(Data items)
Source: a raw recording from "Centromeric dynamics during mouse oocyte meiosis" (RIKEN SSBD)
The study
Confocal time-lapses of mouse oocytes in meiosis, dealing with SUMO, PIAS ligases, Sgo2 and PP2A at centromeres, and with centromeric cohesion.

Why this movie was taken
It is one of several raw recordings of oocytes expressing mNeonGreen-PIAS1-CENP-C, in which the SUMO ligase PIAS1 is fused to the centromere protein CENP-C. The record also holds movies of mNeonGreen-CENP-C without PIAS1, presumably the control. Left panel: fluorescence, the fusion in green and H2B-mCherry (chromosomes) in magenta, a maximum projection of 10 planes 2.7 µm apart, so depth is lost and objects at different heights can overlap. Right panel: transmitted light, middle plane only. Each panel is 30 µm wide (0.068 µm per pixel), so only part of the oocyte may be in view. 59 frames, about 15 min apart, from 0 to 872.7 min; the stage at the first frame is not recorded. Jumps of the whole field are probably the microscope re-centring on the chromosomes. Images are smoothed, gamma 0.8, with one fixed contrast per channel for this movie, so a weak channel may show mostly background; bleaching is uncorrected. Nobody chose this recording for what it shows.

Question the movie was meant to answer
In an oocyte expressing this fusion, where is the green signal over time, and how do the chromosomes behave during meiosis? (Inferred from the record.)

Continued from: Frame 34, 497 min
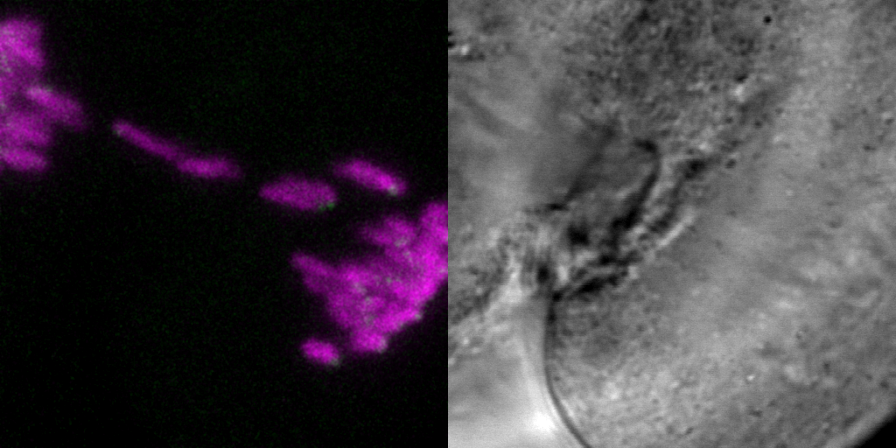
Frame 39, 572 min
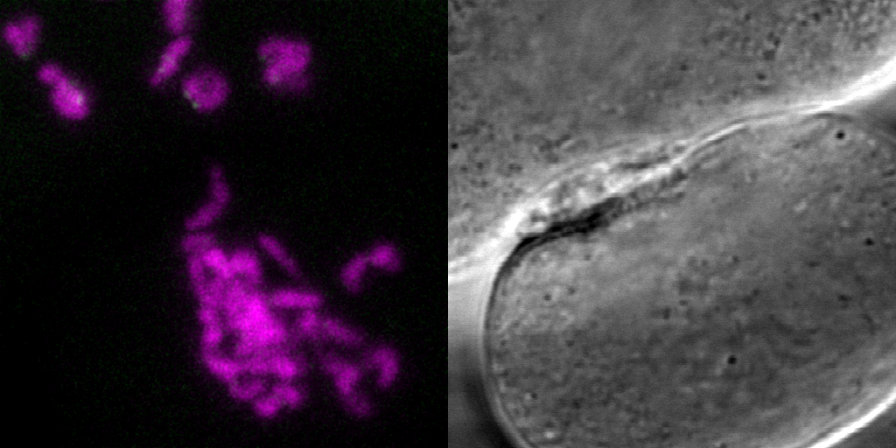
The oocyte has finished anaphase I and is apparently completing cytokinesis, moving toward meiosis II without rebuilding nuclei: chromosomes on both sides stay condensed. The folded cleft narrows to a smooth double border by 557-572 min. The rounder compartment is probably a first polar body. It spans about 30 µm, but a CENP-C control oocyte from the same day forms a bulge about as wide just after anaphase, so this width alone does not show a misplaced spindle. The field cuts the compartment off, and abscission cannot be judged.

The slender laggard resolves by 512 min into two rods. One, with PIAS1-CENP-C at its leading end, later lies near the far set, while the other apparently stays by the border. This fits a late-separating homologue pair, or two overlapping chromosomes.

The rounder compartment's chromosomes form a tight mass until 542 min, loosen from 557 min, and by 572 min scatter as thin, bent bodies with barely visible foci. They could be single chromatids or paired sisters with opened arms. Across the border, compact bodies spread apart with foci still visible, perhaps entering prometaphase II; their sister pairing remains unresolved.

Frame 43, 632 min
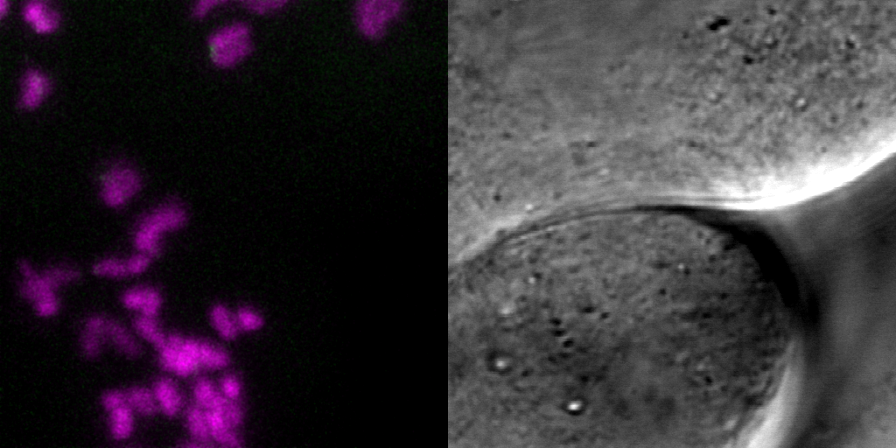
The two compartments stay in an M phase-like state after division, as neither chromosome set decondenses or rebuilds a nucleus, suggesting that Cdk1 activity has recovered or persisted. The folded membrane between them persists through 602 min, then flattens into a thin, smooth border by 632 min. This fits furrow remnants being cleared after ingression, though a focus change could contribute and abscission remains unproven.

The large, probable polar body's chromosomes briefly draw closer at 587 min, then loosen into short, lobed bodies strung over at least 17 µm, with no plate. One elongated outlier becomes clearly two-lobed by 632 min. It could be a sister pair opening, but bending or overlap would look alike, and PIAS1-CENP-C is too faint there to show the centromeres.

Across the border, the visible chromosomes remain scattered, with a few weak foci and no metaphase II plate, although the field cuts off this set. One rounded body lies close to the border, perhaps a laggard from anaphase.

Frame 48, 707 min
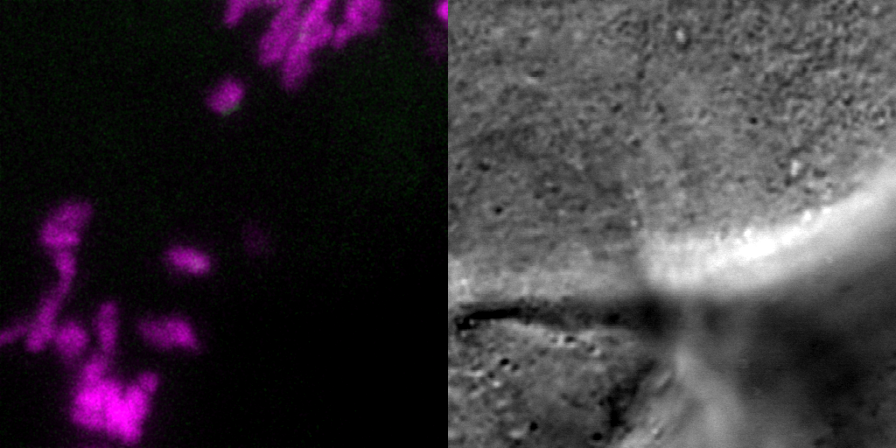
Both compartments remain M phase-like, with chromosomes condensed, but the oocyte's set is now more ordered. By 707 min several rods lie side by side, unlike the scattered bodies seen earlier, which fits chromosomes being organised on a meiosis II spindle. A field shift brought more of this set into view, so when it formed is uncertain, and the field edge hides whether it is a plate. PIAS1-CENP-C is too weak to judge sister pairing.

In the probable polar body, chromosomes draw into a dense clump while a lobed body stays linked to it by a thin, chain-like tail. From 662 min this body reaches across the border in projection, and by 707 min its head overlies the oocyte side. It could be chromatin trapped by the furrow, or chromosomes touching end to end beneath a tilted border.

The polar body's section shrinks and a dark gap opens beside the oocyte. Rotation or real shrinkage is possible, but the blurred oocyte edge points to a focus change. Abscission remains unproven.

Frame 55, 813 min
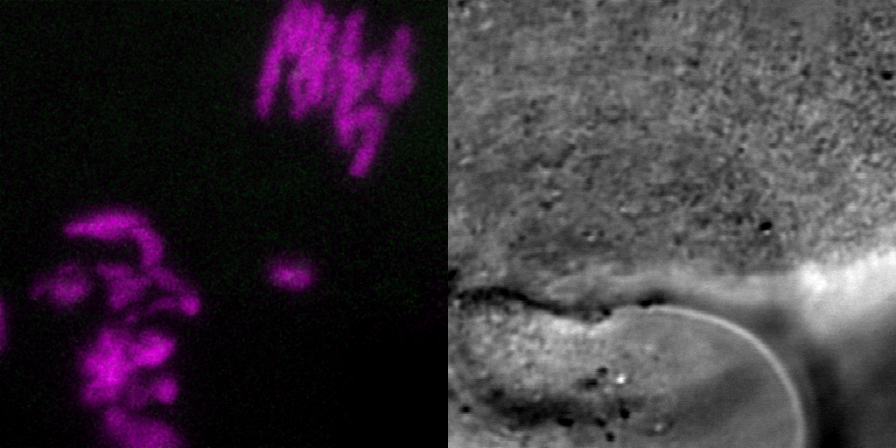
The oocyte is holding its chromosomes in an ordered array, probably on a meiosis II spindle, but not in a tidy plate. Its rods keep one common direction throughout and tilt together, as expected of chromosomes carried by a turning spindle. With more of the set in view by 813 min, they form a staggered row about 10 µm wide, some hanging toward the border. PIAS1-CENP-C is no longer visible, so neither paired sisters nor single chromatids can be excluded.

One small body beside this set at 707 min, with a faint focus facing the border, apparently moves about 8 µm away by 737 min and does not rejoin. Kinetochore-led movement on an unbalanced attachment is plausible, perhaps by a single chromatid.

In the probable polar body, the clump loosens and the chain-like tail curls up, arguing against a taut chromatin bridge. A smooth, organelle-poor dome with a sharp rim now continues from its granular part, possibly a bleb or another focal level, so the shrinkage I noted at 707 min was probably not real.

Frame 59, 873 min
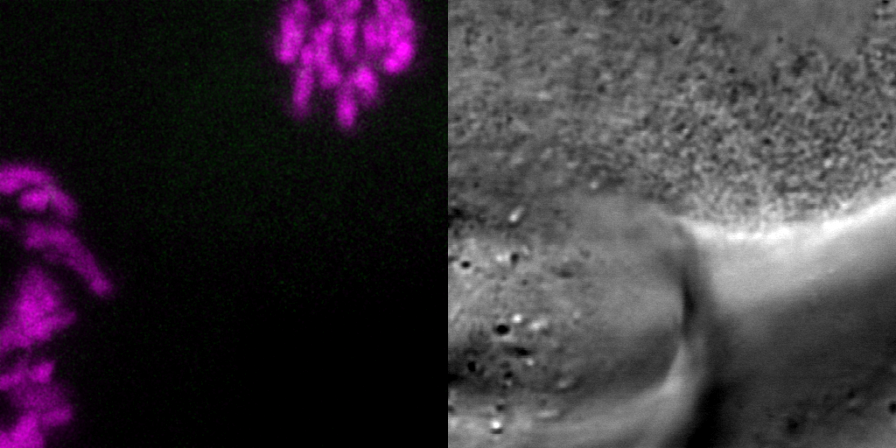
The oocyte ends the movie with its chromosomes still held on what is probably a meiosis II spindle, with no coordinated anaphase II. From 828 min transmitted light shows a smooth, organelle-poor zone over the array and moving with it, as expected of a spindle excluding organelles. The parallel rods swing, shorten to rounded or paired lobes at 858 min and lengthen by 873 min, so the spindle probably tilts and turns. The lobes could be sister pairs or single chromatids in series, since PIAS1-CENP-C no longer marks the centromeres.

Attachments may still be unbalanced. At 828 min, a string of bodies reaches from the array almost to the lone body; it has largely shortened by 843 min. The lone body then moves away, lying beside the polar body's chromosomes in projection by 858 min, and is not identifiable at 873 min. Whether it crosses the border is unclear.

The polar body's chromosomes stay condensed and disordered. Its border blurs, more likely through focus than fusion.

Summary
A mouse oocyte leaves prophase arrest when Cdk1 dissolves its nucleus. A spindle must then orient homologous kinetochores toward opposite poles before separase cuts arm cohesin. Here the envelope breaks down between 30 and 45 min, and clustered centromeres separate into many small foci as chromosomes condense by 75 min. Bivalents scatter, then begin sharing an axis at 181–196 min, probably on an increasingly bipolar spindle. They form an imperfect plate around 286–331 min. From 346 min the group opens into a round field about 18 µm across, most likely because the spindle tilts and shows the plate from its face, almost fully at 451 min. A few bivalents may still be misaligned.

About 20 bodies remain at 466 min. Anaphase I is under way by 481 min, roughly 7 h after envelope breakdown, and laggards trail between the sets at 497 min. The oocyte divides into two compartments, one probably a polar body. Neither rebuilds a nucleus, and the oocyte's chromosomes end in an ordered array, probably on a meiosis II spindle, without coordinated anaphase II.

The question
The movie answers this partly. PIAS1-CENP-C starts in a few clustered nuclear foci beside dense chromatin (0 min), with a diffuse pool that disappears at envelope breakdown. It then marks chromosome ends, most clearly at 75–301 min. Foci are faint by 406 min, sparse through anaphase (481–497 min) and invisible on the late array by 813 min. A CENP-C control from the same day keeps readable foci in meiosis II, but expression and display contrast differ, so bleaching and true loss cannot be distinguished.

Bivalents align, are seen increasingly end-on (346–466 min), then segregate with laggards (481–497 min). Wholesale homologue separation before anaphase is unlikely, but sister-centromere cohesion remains unresolved afterwards. One oocyte beside a few controls cannot show that the fusion causes any defect.

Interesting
1. The plate seems to disperse about two hours before anaphase, but rods shorten reversibly, the group becomes round, and a CENP-C control passes through the same array before dividing. A tilting spindle is therefore likelier than failed congression; confidence is fairly high, though small misalignments would be hidden. Full z-stacks with a spindle marker would measure alignment along the true axis.

2. A V-shaped body with foci at its apex (421–466 min) could be a homologue released early with opened arms; a lone body leaving the later array (707–858 min) could be a single chromatid. Confidence is low, because chiasma position and overlap could mimic the first, and centromeres are unreadable for most of the second. Full z-stacks, Rec8 staining and chromosome spreads with centromere counts would test both.

3. The late array (767–873 min) is a set of strikingly parallel rods staggered along the spindle axis. A second fusion oocyte also forms parallel rods, while same-day control chromosomes look stubbier and less aligned. Lost or altered sister cohesion is one guess; the sample is tiny. Compare CENP-C and ligase-dead PIAS1 fusions, counting centromeres and sister pairs.

→ Aim of the task: Reply with one number: the count of lines in the entries that include the word "time".

→ Output below: 2